Number of loops in which the I/O activity check was done with a non-zero time out in the last 1000 seconds.

proxy.process.eventloop.time.min.1000s
Collection:
global
Units:
nanoseconds
Datatype:
integer

The minimum amount of time spent in a single loop in the last 1000 seconds.

proxy.process.eventloop.time.max.1000s
Collection:
global
Units:
nanoseconds
Datatype:
integer

The maximum amount of time spent in a single loop in the last 1000 seconds.

proxy.process.eventloop.drain.queue.max.1000s
Collection:
global
Units:
nanoseconds
Datatype:
integer

The maximum amount of time spent draining the event queue in a single loop in the last 1000 seconds.

proxy.process.eventloop.io.wait.max.1000s
Collection:
global
Units:
nanoseconds
Datatype:
integer

The maximum amount of time spent waiting for network IO in a single loop in the last 1000 seconds.

proxy.process.eventloop.io.work.max.1000s
Collection:
global
Units:
nanoseconds
Datatype:
integer

The maximum amount of time spent processing network IO in a single loop in the last 1000 seconds.

Histogram Metrics

proxy.process.eventloop.time.*ms
Collection:
global
Datatype:
integer

This is a set of statistics that provide a histogram of event loop times. Each is labeled with a value indicating the minimum time for the bucket. The maximum is less than the minimum of the next bucket. E.g. there is a "10ms" and a "20ms" statistic. The "10ms" statistic counts the number of times the event loop took at least 10ms and less than 20ms. The exception is the last bucket which has no maximum.
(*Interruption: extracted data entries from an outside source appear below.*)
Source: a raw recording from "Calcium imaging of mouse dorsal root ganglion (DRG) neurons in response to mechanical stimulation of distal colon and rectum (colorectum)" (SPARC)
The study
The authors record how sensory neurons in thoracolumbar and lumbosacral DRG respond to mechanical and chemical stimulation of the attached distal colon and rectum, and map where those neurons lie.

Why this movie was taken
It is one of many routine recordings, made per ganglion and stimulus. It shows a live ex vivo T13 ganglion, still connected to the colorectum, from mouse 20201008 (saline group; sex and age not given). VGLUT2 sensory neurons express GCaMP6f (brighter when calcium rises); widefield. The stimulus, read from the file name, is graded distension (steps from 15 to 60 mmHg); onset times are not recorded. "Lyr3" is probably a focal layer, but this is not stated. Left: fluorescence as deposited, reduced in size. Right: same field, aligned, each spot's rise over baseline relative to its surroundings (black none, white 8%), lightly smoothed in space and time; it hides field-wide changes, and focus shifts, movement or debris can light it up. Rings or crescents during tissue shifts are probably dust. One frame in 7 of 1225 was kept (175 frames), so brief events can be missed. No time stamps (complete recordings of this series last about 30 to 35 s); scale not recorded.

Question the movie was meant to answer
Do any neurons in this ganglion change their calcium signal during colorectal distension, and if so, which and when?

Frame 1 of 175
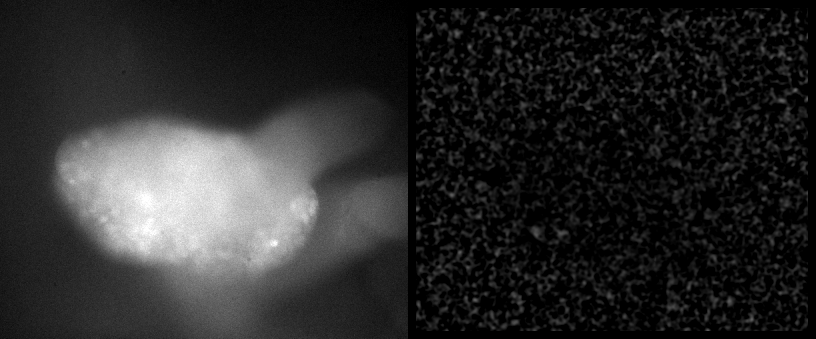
The ganglion holds the cell bodies of sensory neurons whose single axon splits, one branch running to the periphery and the other to the spinal cord. Here it is the bright oval body, with dimmer bundles leaving it that are probably the spinal nerve and dorsal root. Individual VGLUT2 somata stand out mainly along its margins, while neurons deeper in the tissue merge into a shared glow.

Only a small fraction of T13 neurons is expected to supply the colorectum, reaching it through the splanchnic pathway. In such afferents, stretch of the gut wall opens mechanosensitive channels in the endings. Spikes then travel to the ganglion and invade the soma, where voltage-gated channels admit calcium and GCaMP6f brightens. Graded distension asks which neurons are recruited, and whether some respond at low pressure and others only in the noxious range.

At this moment no neuron shows a convincing calcium rise: the relative-rise map is fine speckle, and one faint patch near a bright cluster of somata is too weak to separate from noise. The few brightest cells could have high resting calcium, more indicator or simply better focus, so their brightness alone does not mean they are firing. The ganglion appears to be at baseline, although the pressure now is unknown.

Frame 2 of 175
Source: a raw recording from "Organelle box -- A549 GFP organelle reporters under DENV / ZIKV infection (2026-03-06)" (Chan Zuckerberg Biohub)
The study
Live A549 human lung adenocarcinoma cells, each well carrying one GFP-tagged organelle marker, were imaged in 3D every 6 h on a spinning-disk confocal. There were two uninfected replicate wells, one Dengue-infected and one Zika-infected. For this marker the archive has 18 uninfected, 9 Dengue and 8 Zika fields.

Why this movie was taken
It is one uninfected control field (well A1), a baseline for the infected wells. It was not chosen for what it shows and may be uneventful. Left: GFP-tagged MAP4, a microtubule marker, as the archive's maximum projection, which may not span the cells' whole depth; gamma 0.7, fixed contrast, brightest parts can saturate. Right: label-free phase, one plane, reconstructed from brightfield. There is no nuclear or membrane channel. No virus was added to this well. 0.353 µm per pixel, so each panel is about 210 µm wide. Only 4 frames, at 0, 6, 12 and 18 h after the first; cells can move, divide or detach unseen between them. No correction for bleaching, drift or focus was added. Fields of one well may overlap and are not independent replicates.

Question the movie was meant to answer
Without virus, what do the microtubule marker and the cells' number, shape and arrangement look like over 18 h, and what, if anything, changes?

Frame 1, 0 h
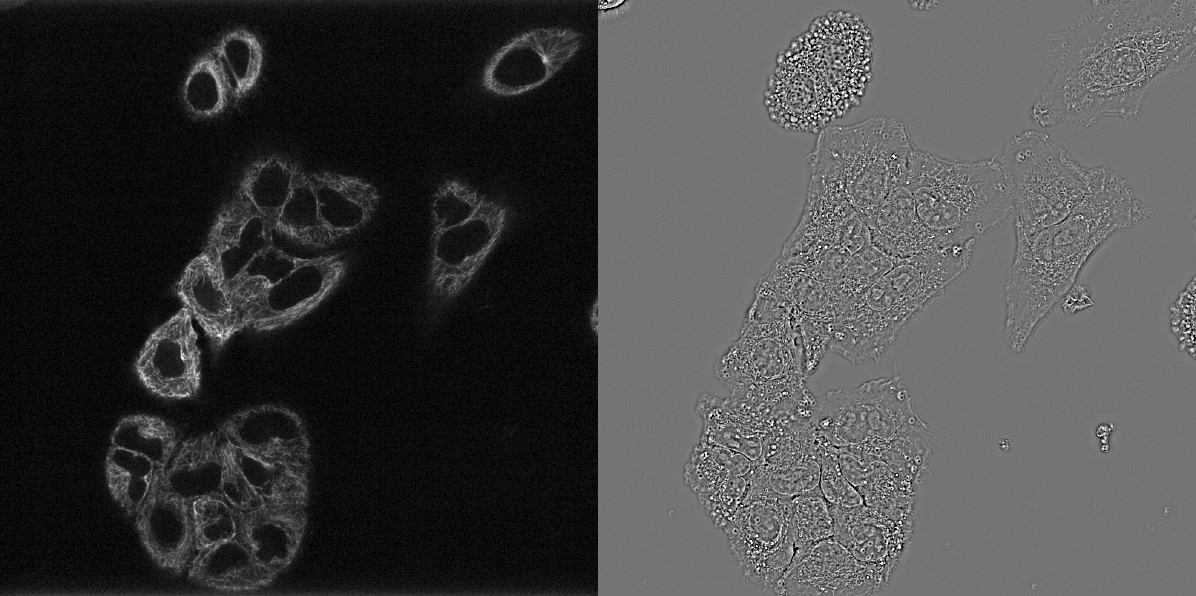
These A549 cells, an epithelial lung adenocarcinoma line, grow as cohesive islands and build interphase microtubule networks that carry organelles, position the nucleus and support cell shape. MAP4 binds along microtubules and helps stabilise them, so its GFP tag reports both the array and how much MAP4 decorates it. In other work, Zika virus remodels microtubules into a cage around its replication sites (reviewed in PMC11891074); this virus-free well shows what growth and time do alone.

The cells are now in interphase as far as can be seen: MAP4 filaments wrap about two dozen dark ovals, the nuclei, which exclude microtubules, and no mitotic spindle is evident. By MAP4 most cells form two islands with a pair standing apart, but phase shows their thin margins already touching, so these are lobes of one loose sheet. An elongated cell at the upper lobe's edge bundles its filaments along its free side, and a cell beyond the pair gathers MAP4 beside its nucleus, with fibres radiating outward, probably from its centrosome. Brightness differs between neighbours, probably through unequal MAP4 expression or cell height.

Flat lamellae therefore reach well beyond the MAP4 signal and either hold few microtubules or lie outside the projected depth. One compact, two-nucleus body is covered in granules or blebs, yet keeps dense MAP4 rings; it may be a poorly spread sister pair or stressed cells.

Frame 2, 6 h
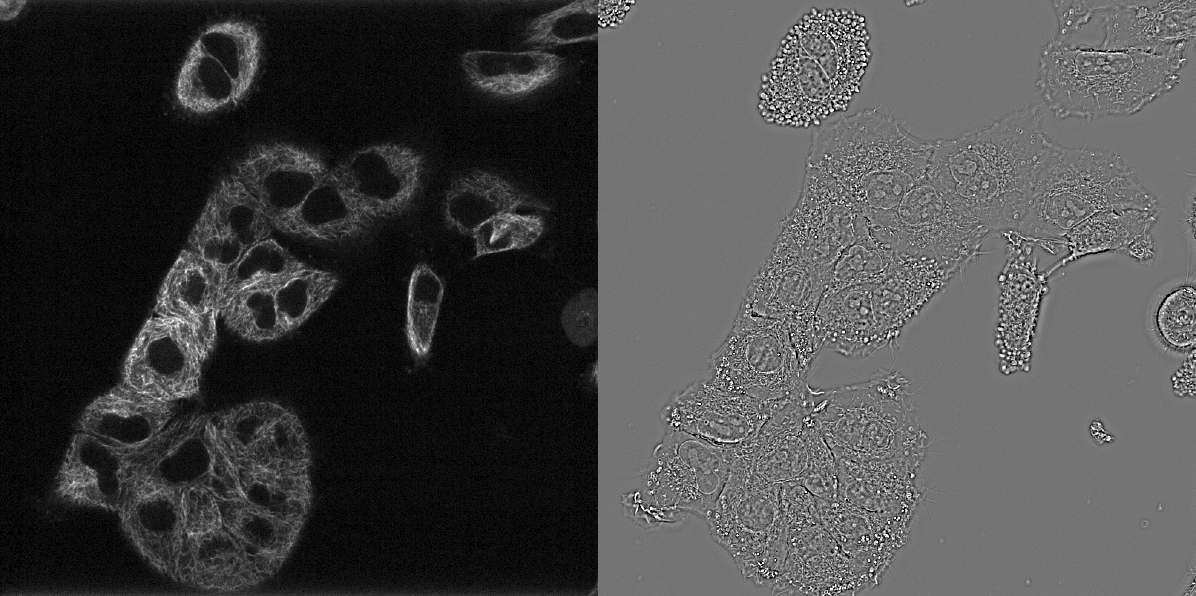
The cells are dividing and spreading while most keep interphase microtubule networks. Where one elongated cell with a single large nucleus bundled MAP4 along the upper lobe's free edge, two smaller nuclei now lie side by side, with a line between them in both MAP4 and phase, so it probably divided and its daughters rebuilt a mesh. The cell with the radiating array now has a neighbour, one of the two being flat-sided; they may be sisters, or one may be an immigrant.

The pair beside the upper lobe has become three cells. Two are narrow and granular, joined by a thin strand in phase that could be a post-mitotic bridge or a retraction fibre; one division in the pair would explain them.

Two cells flanking the lower lobe have spread outward, so MAP4 now bridges a junction that was only thin lamella before. MAP4 mesh also fills more of many cells, through spreading or a shifted imaging depth. The granular body persists, its two nuclei separated by a thin MAP4 septum, favouring an apposed pair.

At the edge, a round cell about 17 µm across has diffuse MAP4 without clear filaments, while straight fibres radiate from it in phase. It is therefore rounding while still tethered, most simply in mitosis with its spindle above the projected depth, though detachment can also leave such fibres (PMC10165398).

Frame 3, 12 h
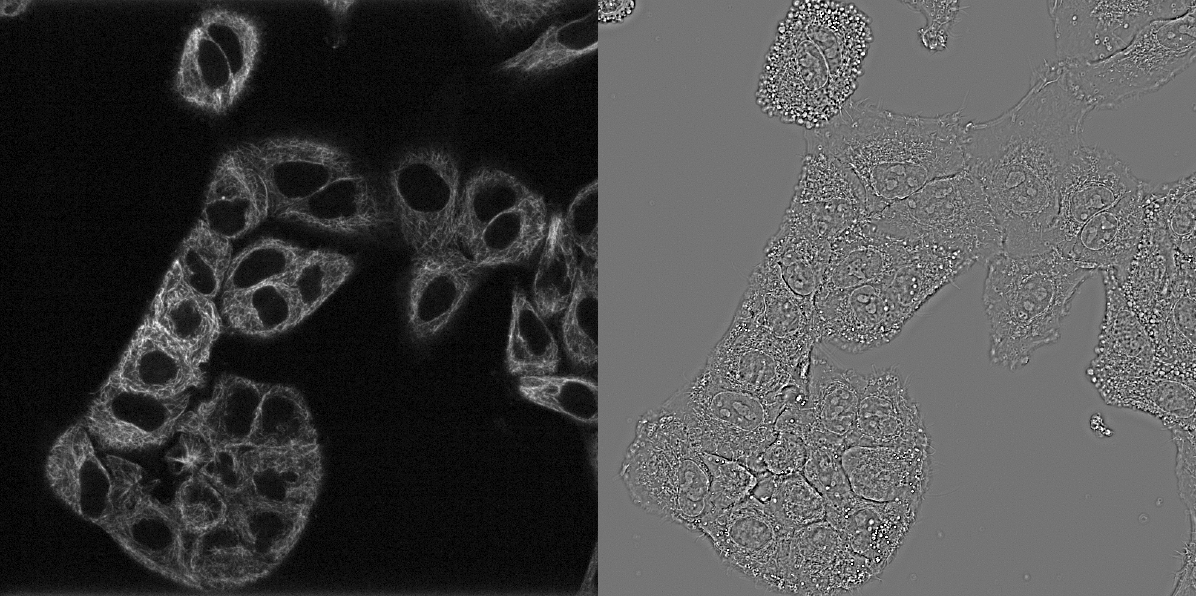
The sheet is growing from within as well as at its margins: the lower lobe now shows two probable divisions. At its corner, a single large nucleus about 20 µm long has been replaced by two smaller ones with a MAP4 wall between them, the usual look of sisters back in interphase. Deeper inside, the cell with one large nucleus is gone, and two compact cells flank a small MAP4-free space where it lay. One holds a bright, star-like MAP4 focus and the other a weaker fan, about 20 µm apart and both on the side facing the space. They are probably new daughters regrowing microtubules from their centrosomes, although no midbody joins them, so chance neighbours cannot be excluded.

The two narrow granular cells beside the upper lobe have flattened: in each, MAP4 bundles along the sides have given way to a mesh around an oval nucleus. This fits daughters respreading after division, though recovery from retraction would look similar. One upper-lobe cell has probably shifted toward them, and broad thin lamellae connect it to the cells beyond.

A cluster of about five granular cells occupies the edge where the round cell lay. One division could not supply them all, so most probably migrated in; the round cell's fate is unknown.

The granular pair keeps filamentous MAP4 after 12 h, arguing against rapid death.

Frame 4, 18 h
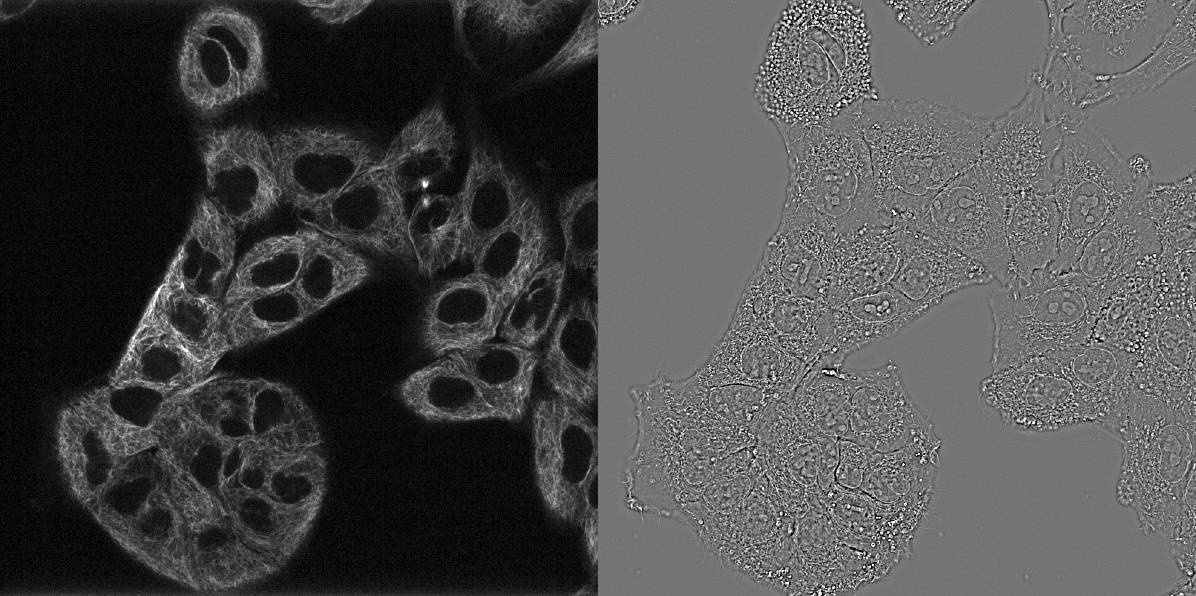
The sheet is still proliferating, and one division is now caught at its end. Where a single-nucleus cell lay between the upper lobe and its neighbours, two daughters with small, irregular nuclei face each other across two intense MAP4 spots about 6 µm apart. A compact dense body sits in the dim gap between them in phase. This is the signature of a midbody: compacted central-spindle microtubules on either side of a dense core. Both daughters already fan microtubules from a focus on the side of the nucleus away from the bridge, so the interphase array regrows before they fully separate. Neither shows the large nucleoli of its neighbours in phase, which also fits very recent mitotic exit.

In the lower lobe the star-like focus is gone. Two interphase nuclei with ordinary mesh now lie where the star and fan cells were, which strengthens the reading that they were sisters.

Cell bodies now fill much of what was thin lamella, and the edge cells have merged with the sheet, although an open bay remains between the upper lobe, the lower lobe and the newcomers. Two cells, probably from the edge cluster, spread into it.

The granular pair still keeps its filaments. MAP4 rings around nuclei persist without virus, so such rings alone cannot indicate infection.

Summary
A549 cells hold an epithelial sheet together while dividing and migrating, and they rebuild their microtubules as they go. MAP4 decorates these filaments. In interphase it shows a mesh around each nucleus, with bundles along some cell edges.

At 0 h, about two dozen nuclei lay mostly in two lobes that look separate by MAP4 but already touch through thin lamellae in phase. By 6 h, one cell at the upper lobe's edge had probably divided, narrow granular cells stood nearby, and a round, tethered cell with diffuse MAP4, probably mitotic, appeared at the field edge. By 12 h, the narrow cells had flattened and regained a mesh, a granular group had arrived at the edge, and the lower lobe showed two probable divisions: a large nucleus replaced by two, and a pair of cells with facing MAP4 foci. By 18 h, two daughters faced each other across a midbody, each regrowing a radial array.

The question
The movie answers this partly. In all four frames most cells keep filamentous interphase MAP4 arrays, with no field-wide collapse. MAP4 brightness within labelled areas stays within about 12%, with a small rise in the first 6 h that also occurs in other wells. The area showing MAP4 roughly doubles (about 19 to 40% of the field), faster than the cells' phase footprint (about 41 to 63%). The extra MAP4 cover therefore reflects more cells plus spreading or a shifted imaging depth; a similar early jump in other wells makes an imaging or culture-wide cause likely. Visible nuclei rise from roughly 23 to 35, by division and immigration in unknown proportions. Cells switch between narrow and spread shapes (6 to 12 h), and existing thin contacts become broad ones. The midbody at 18 h is the clearest division evidence; the others are inferred from nuclei. Perinuclear MAP4 rings occur without virus, so rings alone cannot mark infection. Another field of this well and one of the second uninfected well show similar meshes, growth and midbodies. Six-hour gaps still prevent reliable tracking and division timing.

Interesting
1. The granular pair shares one outline in phase throughout, while its two MAP4 rings at 0 h become tightly apposed across a thin septum, with a curved boundary and a crescent-shaped partner nucleus at 18 h. One cell may be partly enclosing the other, as in entosis. Confidence is low: both cells still reach the outer edge, and an apposed pair with a septum also occurs in the second uninfected well. A membrane dye, E-cadherin staining and full 3D stacks would distinguish them; a ROCK inhibitor, which blocks entosis in other epithelial cells (PMC5505699), would test it.

2. MAP4 filaments run along the sheet's free edges, notably the upper lobe's straight side at 18 h and the lower lobe's rounded margin. Edge tension may align them. The alignment is fairly clear, its cause uncertain. Actin co-imaging and laser cutting of the edge would test it.

3. Cells that have probably just divided carry a granular or blebbed margin in phase: the wedge-shaped pair in the upper lobe and the two narrow cells at 6 h. The margins smooth as the cells spread, by 12 h in the narrow cells and by 18 h in the wedge. Incomplete respreading after mitosis may cause this, but the long-lived granular pair shows that granularity is not specific to division. MAP4 walls between the wedge nuclei favour separate daughters over one multinucleate cell. Membrane and DNA labels with imaging every 5–10 minutes would decide.

The histogram is semi-logarithmic so that bucket sizes increase exponentially with smaller intermediate steps. Every 60 seconds the accumulated values are decreased by half to provide an exponential decay of recent activity. The current set of statistics is

proxy.process.eventloop.time.0ms 2210
proxy.process.eventloop.time.5ms 293
proxy.process.eventloop.time.10ms 1848
proxy.process.eventloop.time.15ms 1483
proxy.process.eventloop.time.20ms 0
proxy.process.eventloop.time.25ms 0
proxy.process.eventloop.time.30ms 0
proxy.process.eventloop.time.35ms 348
proxy.process.eventloop.time.40ms 0
proxy.process.eventloop.time.50ms 0
proxy.process.eventloop.time.60ms 23872
proxy.process.eventloop.time.70ms 0
proxy.process.eventloop.time.80ms 0
proxy.process.eventloop.time.100ms 0
proxy.process.eventloop.time.120ms 0
proxy.process.eventloop.time.140ms 0
proxy.process.eventloop.time.160ms 0
proxy.process.eventloop.time.200ms 0
proxy.process.eventloop.time.240ms 0
proxy.process.eventloop.time.280ms 0
proxy.process.eventloop.time.320ms 0
proxy.process.eventloop.time.400ms 0
proxy.process.eventloop.time.480ms 0
proxy.process.eventloop.time.560ms 0
proxy.process.eventloop.time.640ms 0
proxy.process.eventloop.time.800ms 0
proxy.process.eventloop.time.960ms 0
proxy.process.eventloop.time.1120ms 0
proxy.process.eventloop.time.1280ms 0
proxy.process.eventloop.time.1600ms 0
proxy.process.eventloop.time.1920ms 0
proxy.process.eventloop.time.2240ms 0
proxy.process.eventloop.time.2560ms 0

This is an idle instance therefore the values are clustered strongly on 0 (less than 5ms) and 60ms (the default wait for I/O timeout).

proxy.process.api.time.*ms
Collection:
global
Datatype:
integer

A set of statistics that provide a histogram of total time spent in plugins. This is sampled per plugin, rather than the aggregate value for milestone TS_MILESTONE_PLUGIN_TOTAL.

See proxy.process.eventloop.time.*ms for technical details.